◆ Task requirements
Look through the material beneath and copy each line with the word "living".

◆ Material provided
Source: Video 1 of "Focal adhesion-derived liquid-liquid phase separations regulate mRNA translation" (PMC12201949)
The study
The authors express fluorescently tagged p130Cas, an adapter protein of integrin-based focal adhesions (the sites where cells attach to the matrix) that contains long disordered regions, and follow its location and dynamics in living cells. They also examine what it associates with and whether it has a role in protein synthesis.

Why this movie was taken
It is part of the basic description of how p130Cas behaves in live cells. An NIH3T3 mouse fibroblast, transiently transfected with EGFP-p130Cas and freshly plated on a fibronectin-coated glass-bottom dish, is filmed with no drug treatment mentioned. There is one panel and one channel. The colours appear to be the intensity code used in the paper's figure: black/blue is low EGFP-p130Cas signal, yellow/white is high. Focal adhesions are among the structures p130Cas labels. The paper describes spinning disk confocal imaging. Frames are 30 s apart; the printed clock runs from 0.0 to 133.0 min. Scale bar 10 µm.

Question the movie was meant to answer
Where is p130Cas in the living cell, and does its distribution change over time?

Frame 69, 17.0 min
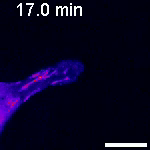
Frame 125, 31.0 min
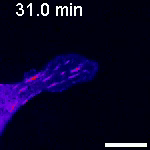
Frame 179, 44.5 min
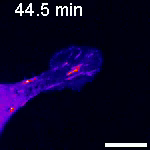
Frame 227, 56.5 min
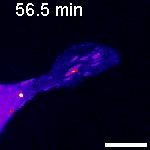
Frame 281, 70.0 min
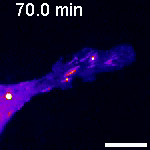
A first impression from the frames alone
Round p130Cas bodies arise on existing adhesions and then detach while the adhesion remains. Seen: for 44 min p130Cas is diffuse or in streaks and small adhesion spots. At 44-44.5 min a much brighter compact spot appears on each of two older streaks, and both spots are clear of their streaks by about 51 min, leaving dimmer streaks behind. Departures recur later, for example from the near-tip adhesion at 110.5-112.5 min and the upper front adhesion at 131-132 min. Known: focal adhesions usually lose protein by molecular exchange, disassembly or sliding, and p130Cas with FAK phase-separates in vitro. Inference: adhesions may nucleate p130Cas-rich condensates and release them whole into the cytoplasm, a route by which an adhesion could send a packet of signalling protein inward. Overexpression aggregates or vesicles are not excluded.

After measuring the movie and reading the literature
Protein droplets bud from cell adhesions, as published
In this cell, bright round droplets of p130Cas appear on existing attachment sites and then move off them, as the source paper already reports; of the two attachment sites followed closely, one lasted and the other faded within minutes.

What cannot be tested comes first: these single-plane, display-saturated movies cannot show where a droplet's protein comes from, whether it arises on or just above an adhesion, or whether it would form at normal expression. A strict automatic test of birth on bright sites is also only weakly positive (5 of 18).

Within those limits the observation is real. In this one cell, p130Cas is diffuse or streaky for 43.5 min; at 44.0-44.5 min saturated compact bodies appear on two older streaks. Body A slides along its streak for six minutes and leaves inward by 51 min; body B is gone by about 46.5 min. Two later departures are also there, one of them ending against a neighbouring adhesion. That makes 4 of 4 inspected.

Across Videos 1-3, 12 of 18 isolated births occur where the signal was already above the 75th percentile of random in-cell sites, against 4.5 expected. Of the six others, five were bodies already visible and one first shows beside a streak. Videos 2 and 3 show births on streaks by eye. Videos 4 and 5 show droplets near adhesions without a measured birth, and Video 6 cannot test it.

One part of the finding must be narrowed. The parent adhesion stays dimmer in only 1 of 2 cases: streak A loses about a fifth of its excess signal with the body present and nearly vanishes by 58 min, while B brightens. With one persisting, release need not follow disassembly, but two streaks support no general rule.

The interpretation is the paper's own. Title, abstract and text say condensates bud from focal adhesions, and Figure 1B plots this event with the adhesion peak still present at 6-7 min. The authors' FRAP, hexanediol, fusion, paxillin and FAK data favour liquid condensates over vesicles or solid aggregates. Overexpression is the main caveat. Nearest other work: tensin 1 condensates on adhesion disassembly and p130Cas-FAK phase separation in vitro.

One loose end: onset at 44.5, 40.0 and 42.5 min in the three 30 s movies could reflect a shared trigger. Video 4 has droplets from the start, and the three may be one session, so I rate this low. Overall: confirmed, explained and already published.

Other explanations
1. Bodies arriving from outside the focal plane. For: 1 of 18 births has no visible source and is off a streak; bodies dim and brighten as they move; return to adhesions occurs (Video 3 legend). Against: flat sharpness, excess of births at bright sites. Needs z-stacks. About 7%.
2. Vesicles or endosomes. For: round, mobile. Against: fusion into one larger round body, authors' FRAP and hexanediol. No membrane marker seen in what I read. About 4%.
3. Solid aggregates. For: 4-5x expression. Against: mobile fraction about 0.7 at 6 h. About 4%. That overexpression promotes liquid condensation is compatible with the best explanation.
4. Release requires adhesion disassembly (a rival mechanism, not an alternative identity). Fits A, not B: 1 of 2.
5. Display artefact. Saturation hides droplet mass but does not create bodies: maximum about 120 to 255 within a minute.

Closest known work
PMC12201949 (source, opened): same movie, event and conclusion. Left over: only the parent-streak measurements (2 streaks) and onset times.
PMC13396368 (opened, passages): tensin 1 condensates formed on adhesion disassembly, reversible reservoirs, endogenous tag. Same: adhesion-derived cytoplasmic condensates. Differs: tensin 1, tied to disassembly, whereas streak B persists.
PMC8791637 (opened, passages): p130Cas and FAK phase separation in vitro, integrin clustering. Differs: no droplet release from mature adhesions in the passages read.
PMC12637021 and PMC11166923 (listings only): tensin3 and talin phase separation.

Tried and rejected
Focus jump in Video 1: sharpness flat. In Video 3 sharpness rose before onset (7.13 at 35, 8.31 at 42, 9.0 at 44 min) and in Video 2 slightly (3.44 to 3.84), so a focus contribution there is not excluded.
Uniform dimming of parent streaks: rejected, 1 falls and 1 rises.
Mass balance: impossible, droplets saturate.
Shared background fluctuations between Videos 1-3: correlations -0.19 to 0.17, uninformative.
Strict birth test: only 5 of 18 pass the 90th percentile, 0 of 5 in Video 3, where streaks themselves fill the upper percentiles of the control sites. The test measures prior brightness, not adhesion identity, and one Video 1 birth (127.5 min) never moved, so not every body is released in view.
Growth of A after release: confounded by saturation and a possible merger.
Cytoplasmic threshold: cell-body signal rises gradually (45 at 25 min, 59 at 45 min), with no jump.

◆ Task output
The authors express fluorescently tagged p130Cas, an adapter protein of integrin-based focal adhesions (the sites where cells attach to the matrix) that contains long disordered regions, and follow its location and dynamics in living cells. They also examine what it associates with and whether it has a role in protein synthesis.
Where is p130Cas in the living cell, and does its distribution change over time?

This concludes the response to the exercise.